JUSTIÇA E FAMÍLIA

Comissão aprova lei que restringe herança a condenados por homicídio de familiares

Sede da Câmara dos Deputados em Brasília.
Comissão de Constituição e Justiça e de Cidadania (CCJ) da Câmara dos Deputados.

Projeto conhecido como 'Lei Suzane von Richthofen' avança na Câmara dos Deputados e estende restrições a parentes colaterais. Decisão visa coibir ganhos patrimoniais de condenados por crimes contra familiares.

A Comissão de Constituição e Justiça e de Cidadania (CCJ) da Câmara dos Deputados aprovou, nesta terça-feira (16/06/2026), o parecer ao Projeto de Lei 23/2026, apelidado de "Lei Suzane von Richthofen". A iniciativa amplia as restrições para que pessoas condenadas por homicídio contra seus familiares possam receber herança. A decisão, que visa proteger a dignidade e os valores familiares, impacta diretamente a possibilidade de criminosos lucrarem com o legado de suas vítimas e outros parentes.

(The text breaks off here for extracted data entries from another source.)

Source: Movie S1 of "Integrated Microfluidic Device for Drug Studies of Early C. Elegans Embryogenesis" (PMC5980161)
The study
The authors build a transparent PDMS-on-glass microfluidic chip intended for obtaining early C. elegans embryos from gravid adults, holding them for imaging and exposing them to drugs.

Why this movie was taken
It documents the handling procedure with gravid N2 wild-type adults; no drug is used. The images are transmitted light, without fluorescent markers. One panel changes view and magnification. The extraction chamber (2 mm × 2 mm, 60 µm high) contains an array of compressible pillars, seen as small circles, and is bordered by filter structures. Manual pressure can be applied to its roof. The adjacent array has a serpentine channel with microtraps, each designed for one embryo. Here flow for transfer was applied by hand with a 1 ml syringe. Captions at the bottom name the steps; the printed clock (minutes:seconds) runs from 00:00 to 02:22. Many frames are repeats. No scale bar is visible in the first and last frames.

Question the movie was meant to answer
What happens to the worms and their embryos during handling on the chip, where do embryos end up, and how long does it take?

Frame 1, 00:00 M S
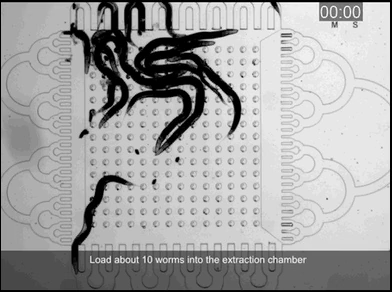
Gravid C. elegans hermaphrodites are the source of embryos here. In these animals, oocytes pass through the spermatheca, are fertilized by stored sperm, and acquire a chitin-containing eggshell and permeability barrier as they move into the uterus. Eggs are normally laid through the vulva at roughly the gastrula stage, a couple of hours after fertilization, so the earliest divisions happen inside the mother and those embryos must be released artificially. The worm is a pressurized tube of cuticle and muscle. The experiment will test whether squeezing it between roof and pillars can force the uterine contents out while the stiff eggshells protect the embryos, and whether flow can then carry them to the traps.

The worms are now loaded and still have intact outlines, mostly clustered at one side, with some bodies bent through the filter openings there. Their trunks look dark because gut granules, yolk and the packed gonad and uterus scatter light, while the tapered head and tail ends transmit more. Individual uterine embryos cannot be resolved. A few isolated dark ovals among the pillars, about 50 µm long judged from the chamber width, are probably eggs already laid or shed during loading. A single frame cannot show whether the worms are moving.

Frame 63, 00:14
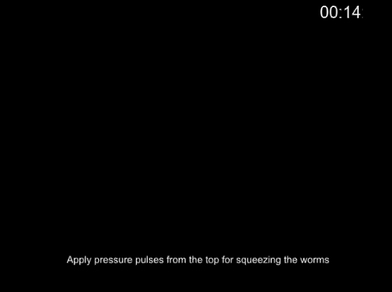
The worms are alive and still under muscular control, though crowding and pillars hold most of their trunks nearly in place. Over the first nine seconds, the lone worm curls and re-extends its lower end. In the cluster, two body ends that lay together separate as one bends away. Such local bends fit body-wall muscle contraction, with a possible contribution from flow.

The loose, egg-sized ovals behave differently: one drifts several pillar spacings and settles, another shifts slightly and a third stays put. This is probably residual flow carrying passive objects until pillars or friction stop them, and no new ovals appear.

By 00:12 the trunks look paler and more textured, but the whole field has brightened, so this is not evidence of emptying. The body outlines remain intact as an opaque object enters. At 00:14 light is blocked, probably by whatever presses the roof, so neither compression nor embryo release can be seen yet.

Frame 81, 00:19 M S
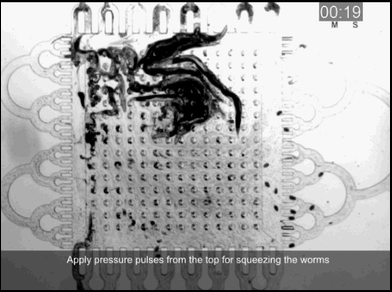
The worms' body walls are failing under the pressure, and their contents, including embryos, are spilling out. When light returns at 00:15 after the first press, many animals look flattened or broken, and roughly two dozen compact, egg-sized ovals are loose in the lower half of the chamber, where only about three lay before. A granular plume streams with them from the main cluster through the opposite filter; it is probably a mix of yolk, gut granules and torn gonad or intestinal tissue. By 00:17 most of these ovals have left the pillars and only a few sit at or near the openings, so outflow clears free embryos within about two seconds.

A second press follows, and by 00:19 several bodies nearest the filter beside the cluster are pale, ragged husks, so this loss of density reflects emptying rather than brightness alone. Other trunks remain dark, so release is uneven. More than a dozen ovals now lie around the opposite filter, some beyond its openings, while haze covers the lower pillars, as expected if the moving roof pumps fluid.

The soft tissue disperses while the ovals keep their outlines at this magnification, consistent with protection by stiff eggshells. Exit through the vulva versus a tear cannot be distinguished, nor can embryo viability be judged.

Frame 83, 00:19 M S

O texto aprovado altera o Código Civil para estender o instituto da indignidade. Agora, a medida impede que condenados por matar um familiar possam herdar bens de parentes colaterais de até quarto grau, como irmãos, tios, sobrinhos e primos. Essa ampliação visa evitar que atos cruéis contra um membro da família resultem em benefícios patrimoniais para o agressor, mesmo que de forma indireta.

Atualmente, a exclusão por indignidade se limita a casos de homicídio doloso ou tentativa contra o autor da herança, seu cônjuge, companheiro, ascendentes ou descendentes. O substitutivo aprovado pela CCJ expande esse alcance, corrigindo o que a relatora Laura Carneiro (PSD-RJ) descreve como uma omissão "gravemente atentatória à moralidade, à solidariedade familiar e à boa-fé" no Código Civil.

A proposta ganhou notoriedade em referência ao caso de Suzane von Richthofen, condenada pelo assassinato dos pais em 2002, após repercussão sobre a possibilidade de ela herdar parte do patrimônio de um tio. A legislação busca, portanto, impedir situações onde condenados por crimes hediondos contra a família possam se beneficiar financeiramente de seus legados.

A relatora optou por manter a ampliação do instituto da indignidade, mas rejeitou outras propostas que poderiam levar a exclusões excessivas da herança, considerando-as desproporcionais em casos sem relação direta com sucessões familiares.

A tramitação do projeto ainda não é definitiva. Após a aprovação na CCJ, a proposta segue para outras etapas. Se não houver interposição de recurso, o texto será analisado pelo plenário da Câmara e, posteriormente, pelos senadores. A definição sobre sua entrada em vigor dependerá de sua aprovação final e sanção presidencial.